● ABOUT THIS TASK: A faithful transcription of all the data, images excluded, is the required answer.

Data extracted from a collection
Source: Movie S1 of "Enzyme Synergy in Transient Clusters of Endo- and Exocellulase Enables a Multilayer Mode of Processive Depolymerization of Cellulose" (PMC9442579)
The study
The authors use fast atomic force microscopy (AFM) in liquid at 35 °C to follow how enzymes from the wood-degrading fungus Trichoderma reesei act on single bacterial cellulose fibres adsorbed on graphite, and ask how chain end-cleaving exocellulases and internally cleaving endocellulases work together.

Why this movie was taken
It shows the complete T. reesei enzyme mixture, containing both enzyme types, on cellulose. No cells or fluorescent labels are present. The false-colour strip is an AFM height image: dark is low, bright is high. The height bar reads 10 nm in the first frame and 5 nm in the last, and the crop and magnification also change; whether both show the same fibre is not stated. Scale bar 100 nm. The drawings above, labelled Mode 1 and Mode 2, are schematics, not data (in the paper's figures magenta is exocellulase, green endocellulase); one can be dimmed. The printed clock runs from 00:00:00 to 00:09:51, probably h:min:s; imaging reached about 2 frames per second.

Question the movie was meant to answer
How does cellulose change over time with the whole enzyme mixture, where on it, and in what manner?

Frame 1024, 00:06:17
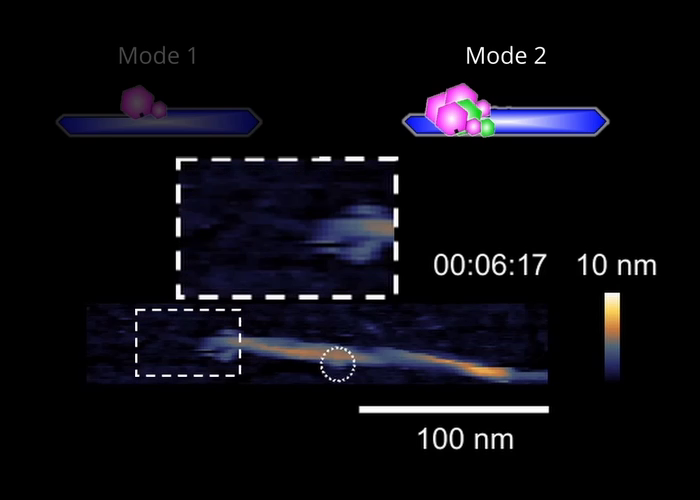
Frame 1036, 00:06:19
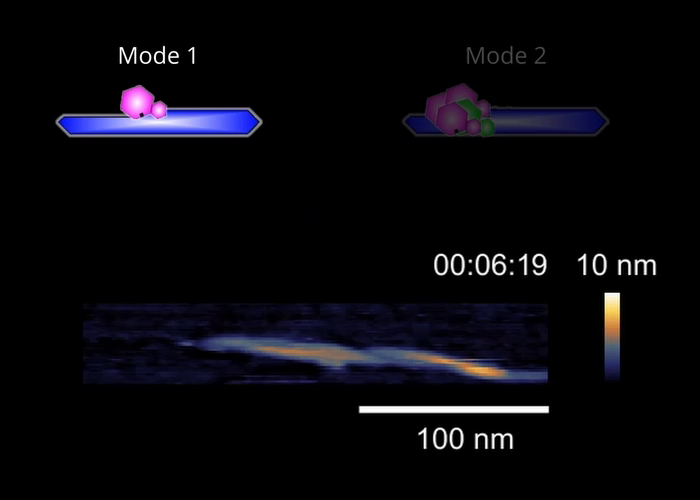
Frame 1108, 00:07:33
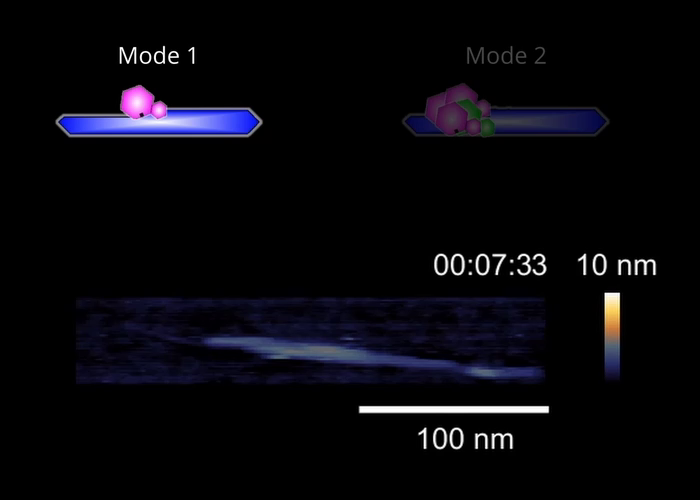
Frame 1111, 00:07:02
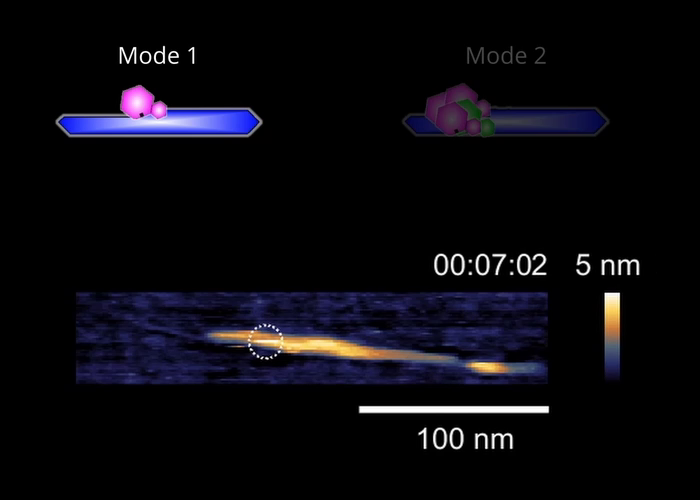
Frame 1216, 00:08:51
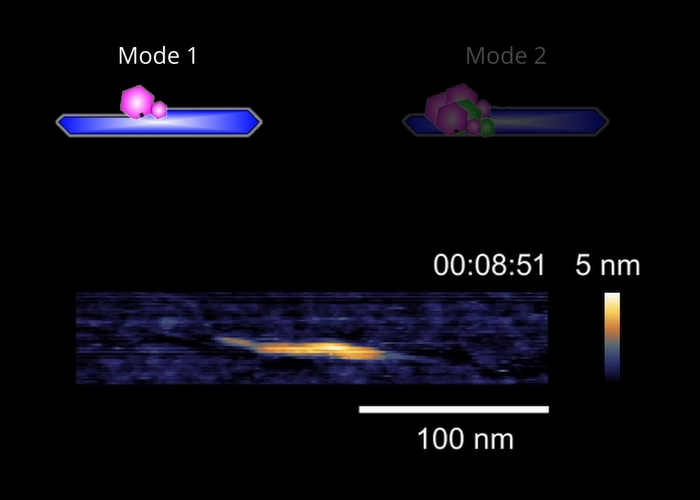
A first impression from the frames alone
A partial-depth edge, several layers tall, spreads along the fibre at single-enzyme pace, fitting neither schematic. Seen: between about 7:09 and 7:21 a low stretch spreads leftward by roughly 35 nm. Its edge is about 2 nm tall and it leaves a continuous strip of 2-3 nm that does not reach graphite. Mode 1 predicts a loss of one thin layer and Mode 2 a deep cut. Established: 3-7 nm per second is reported for moving Cel7A in other work cited in the notes. Inference: a rank of exocellulases side by side may strip a multi-layer terrace and stop at a layer boundary. The authors label this stretch Mode 1, so an intermediate mode may be hidden in it. Peeling of a loosened strand would look similar.

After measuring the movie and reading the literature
Top cellulose strand stripped fast, lower strand remains
In one event lasting about 12 seconds, the upper part of a cellulose fibre was lost along about 40 nm while a thin strand stayed underneath; this is most simply read as the paper's own fast multi-layer degradation in a stretch labelled as slow thinning, although a loosened strand coming off was not ruled out.

The decisive tests could not be run: tracking the edge in every 1 s scan, and looking for enzymes in the amplitude channel. What follows rests on one event on one fibre, seen about every 3 s.

A stretch of the fibre does lose its upper part quickly. Between about 7:06 and 7:21 the segment between the right-hand lump and the old dip falls from 4.9 to 2.8 nm and its cross-section from 32 to 12.5 nm2. Loss begins at a notch beside the lump and ends at the left: half-loss lies at x=444 at 7:09, 436 at 7:12 and about 373 at 7:19, or 38 nm in 10 s. A strip of 2.5-3 nm persists, and its height agrees across the change of colour bar.

Several measurements weaken the first reader's picture. A moving edge clearly beats uniform sinking in only 2 of 5 event scans. At 7:15 the fitted edge does not advance, and at 7:19 the fit fails; the authors' circles cover part of both. The front is a 25-30 nm ramp whose contrast falls from about 2 to 1.2 nm, so a constant step is not shown. Other parts of the fibre also drop, leaving a local loss of 1.5-1.8 nm, just under the smallest fibril height given in the SI (2-4 nm).

The claim that this fits neither schematic does not hold. The paper's Mode 2 removes a whole microfibril; in a fibre holding two, one would remain. Its clusters run 40 nm on average at up to about 4 nm/s, so this event is at the fast end of a known range. In the one Movie S2 sequence measured, attributed by the authors to clusters, the ridge falls from 7-9 nm to 2-3.4 nm and also leaves a strip. The same group earlier described directed ablation of single surface fibrils.

What is left as new is small: an unmarked event under the Mode 1 label, with no cluster seen, only faint protrusions near the old dip. The cause is untested. I favour a Mode 2-type removal of one fibril (55%). Peeling or tip removal of a loosened strand remains open (28%); the SI reports tip removal in Movie S3. An exocellulase-only rank is less likely, because the paper reports no rapid steps with Cel7A alone, but my Movie S4 check could not decide it: early after Cel7B addition, large drops were no more common than with Cel7A alone.

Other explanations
1. Peeling or tip-assisted loss of a loosened strand (about 28%). For: protruding material at the old dip at 1084-1090 and streaks near the notch at 1081; irregular edge positions; the SI reports tip removal of destabilised fibre in Movie S3. Against: the right end goes before the left over about 12 s; no intact strand seen elsewhere. Not excluded at 3 s sampling.

2. A rank of exocellulases alone stripping a multi-layer terrace (about 8%). For: speed near the single-Cel7A range. Against: the paper reports no rapid steps with Cel7A alone. My S4 test does not decide: drops over 1.5 nm are 0.5% and 0.4% of positions with Cel7A, 0.3% early after Cel7B (no rise), 3.5% later; splices and shifts contaminate all of them.

3. Ordinary single-layer thinning by many enzymes (about 5%). Against: about 60% of local cross-section lost within about 12 s.

4. Height offset or scale artefact as the whole cause (about 4%). It may account for about 0.5-1 nm; a local loss of 1.5-1.8 nm remains.

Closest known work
PMC9442579 (source, opened) is nearest: same process, run length and speed range. What is left as new is only that this single event is unmarked and lies under the Mode 1 label.

PMC8576811 (opened, passages): same group; T. reesei cellulases remove single surface fibrils directionally, often from internal defects, leaving the inner fibre largely intact. Same outcome; no seconds-scale front in the passages read.

PMC4828794 (opened, passages): CBH I peels microfibrils, one or more layers, from cracks in pretreated cellulose; larger (11-24 nm peaks) and slower (tens of minutes).

PMC13010264 (opened, passages): layer-by-layer ablation slows at a stiffer fibril core; a possible reason for a residual strip, on bundles and a longer timescale.

PMC8390518, PMC5815216, PMC10824242: search results only, not opened.

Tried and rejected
- Treating the whole drop as local: other parts fell too, so the local step was reduced.
- First S2 height map was contaminated by the amplitude strip; repeated with a tighter crop.
- Volume sums in the a check plot include overlay changes and were not used.
- Matching the event to Fig. 2c: rejected on time spacing and fibre geometry.
- S4 as an exocellulase-only control: inconclusive; the early Cel7B period shows no more drops than Cel7A alone.
- Single-layer thinning as the cause: too fast and deep.
- Not run: front tracking at 1 frame/s; amplitude images of this interval (not in the movie).

● WRITTEN SOLUTION:
Source: Movie S1 of "Enzyme Synergy in Transient Clusters of Endo- and Exocellulase Enables a Multilayer Mode of Processive Depolymerization of Cellulose" (PMC9442579)
The study
The authors use fast atomic force microscopy (AFM) in liquid at 35 °C to follow how enzymes from the wood-degrading fungus Trichoderma reesei act on single bacterial cellulose fibres adsorbed on graphite, and ask how chain end-cleaving exocellulases and internally cleaving endocellulases work together.

Why this movie was taken
It shows the complete T. reesei enzyme mixture, containing both enzyme types, on cellulose. No cells or fluorescent labels are present. The false-colour strip is an AFM height image: dark is low, bright is high. The height bar reads 10 nm in the first frame and 5 nm in the last, and the crop and magnification also change; whether both show the same fibre is not stated. Scale bar 100 nm. The drawings above, labelled Mode 1 and Mode 2, are schematics, not data (in the paper's figures magenta is exocellulase, green endocellulase); one can be dimmed. The printed clock runs from 00:00:00 to 00:09:51, probably h:min:s; imaging reached about 2 frames per second.

Question the movie was meant to answer
How does cellulose change over time with the whole enzyme mixture, where on it, and in what manner?

Frame 1024, 00:06:17
Frame 1036, 00:06:19
Frame 1108, 00:07:33
Frame 1111, 00:07:02
Frame 1216, 00:08:51
A first impression from the frames alone
A partial-depth edge, several layers tall, spreads along the fibre at single-enzyme pace, fitting neither schematic. Seen: between about 7:09 and 7:21 a low stretch spreads leftward by roughly 35 nm. Its edge is about 2 nm tall and it leaves a continuous strip of 2-3 nm that does not reach graphite. Mode 1 predicts a loss of one thin layer and Mode 2 a deep cut. Established: 3-7 nm per second is reported for moving Cel7A in other work cited in the notes. Inference: a rank of exocellulases side by side may strip a multi-layer terrace and stop at a layer boundary. The authors label this stretch Mode 1, so an intermediate mode may be hidden in it. Peeling of a loosened strand would look similar.

After measuring the movie and reading the literature
Top cellulose strand stripped fast, lower strand remains
In one event lasting about 12 seconds, the upper part of a cellulose fibre was lost along about 40 nm while a thin strand stayed underneath; this is most simply read as the paper's own fast multi-layer degradation in a stretch labelled as slow thinning, although a loosened strand coming off was not ruled out.

The decisive tests could not be run: tracking the edge in every 1 s scan, and looking for enzymes in the amplitude channel. What follows rests on one event on one fibre, seen about every 3 s.

A stretch of the fibre does lose its upper part quickly. Between about 7:06 and 7:21 the segment between the right-hand lump and the old dip falls from 4.9 to 2.8 nm and its cross-section from 32 to 12.5 nm2. Loss begins at a notch beside the lump and ends at the left: half-loss lies at x=444 at 7:09, 436 at 7:12 and about 373 at 7:19, or 38 nm in 10 s. A strip of 2.5-3 nm persists, and its height agrees across the change of colour bar.

Several measurements weaken the first reader's picture. A moving edge clearly beats uniform sinking in only 2 of 5 event scans. At 7:15 the fitted edge does not advance, and at 7:19 the fit fails; the authors' circles cover part of both. The front is a 25-30 nm ramp whose contrast falls from about 2 to 1.2 nm, so a constant step is not shown. Other parts of the fibre also drop, leaving a local loss of 1.5-1.8 nm, just under the smallest fibril height given in the SI (2-4 nm).

The claim that this fits neither schematic does not hold. The paper's Mode 2 removes a whole microfibril; in a fibre holding two, one would remain. Its clusters run 40 nm on average at up to about 4 nm/s, so this event is at the fast end of a known range. In the one Movie S2 sequence measured, attributed by the authors to clusters, the ridge falls from 7-9 nm to 2-3.4 nm and also leaves a strip. The same group earlier described directed ablation of single surface fibrils.

What is left as new is small: an unmarked event under the Mode 1 label, with no cluster seen, only faint protrusions near the old dip. The cause is untested. I favour a Mode 2-type removal of one fibril (55%). Peeling or tip removal of a loosened strand remains open (28%); the SI reports tip removal in Movie S3. An exocellulase-only rank is less likely, because the paper reports no rapid steps with Cel7A alone, but my Movie S4 check could not decide it: early after Cel7B addition, large drops were no more common than with Cel7A alone.

Other explanations
1. Peeling or tip-assisted loss of a loosened strand (about 28%). For: protruding material at the old dip at 1084-1090 and streaks near the notch at 1081; irregular edge positions; the SI reports tip removal of destabilised fibre in Movie S3. Against: the right end goes before the left over about 12 s; no intact strand seen elsewhere. Not excluded at 3 s sampling.

2. A rank of exocellulases alone stripping a multi-layer terrace (about 8%). For: speed near the single-Cel7A range. Against: the paper reports no rapid steps with Cel7A alone. My S4 test does not decide: drops over 1.5 nm are 0.5% and 0.4% of positions with Cel7A, 0.3% early after Cel7B (no rise), 3.5% later; splices and shifts contaminate all of them.

3. Ordinary single-layer thinning by many enzymes (about 5%). Against: about 60% of local cross-section lost within about 12 s.

4. Height offset or scale artefact as the whole cause (about 4%). It may account for about 0.5-1 nm; a local loss of 1.5-1.8 nm remains.

Closest known work
PMC9442579 (source, opened) is nearest: same process, run length and speed range. What is left as new is only that this single event is unmarked and lies under the Mode 1 label.

PMC8576811 (opened, passages): same group; T. reesei cellulases remove single surface fibrils directionally, often from internal defects, leaving the inner fibre largely intact. Same outcome; no seconds-scale front in the passages read.

PMC4828794 (opened, passages): CBH I peels microfibrils, one or more layers, from cracks in pretreated cellulose; larger (11-24 nm peaks) and slower (tens of minutes).

PMC13010264 (opened, passages): layer-by-layer ablation slows at a stiffer fibril core; a possible reason for a residual strip, on bundles and a longer timescale.

PMC8390518, PMC5815216, PMC10824242: search results only, not opened.

Tried and rejected
- Treating the whole drop as local: other parts fell too, so the local step was reduced.
- First S2 height map was contaminated by the amplitude strip; repeated with a tighter crop.
- Volume sums in the a check plot include overlay changes and were not used.
- Matching the event to Fig. 2c: rejected on time spacing and fibre geometry.
- S4 as an exocellulase-only control: inconclusive; the early Cel7B period shows no more drops than Cel7A alone.
- Single-layer thinning as the cause: too fast and deep.
- Not run: front tracking at 1 frame/s; amplitude images of this interval (not in the movie).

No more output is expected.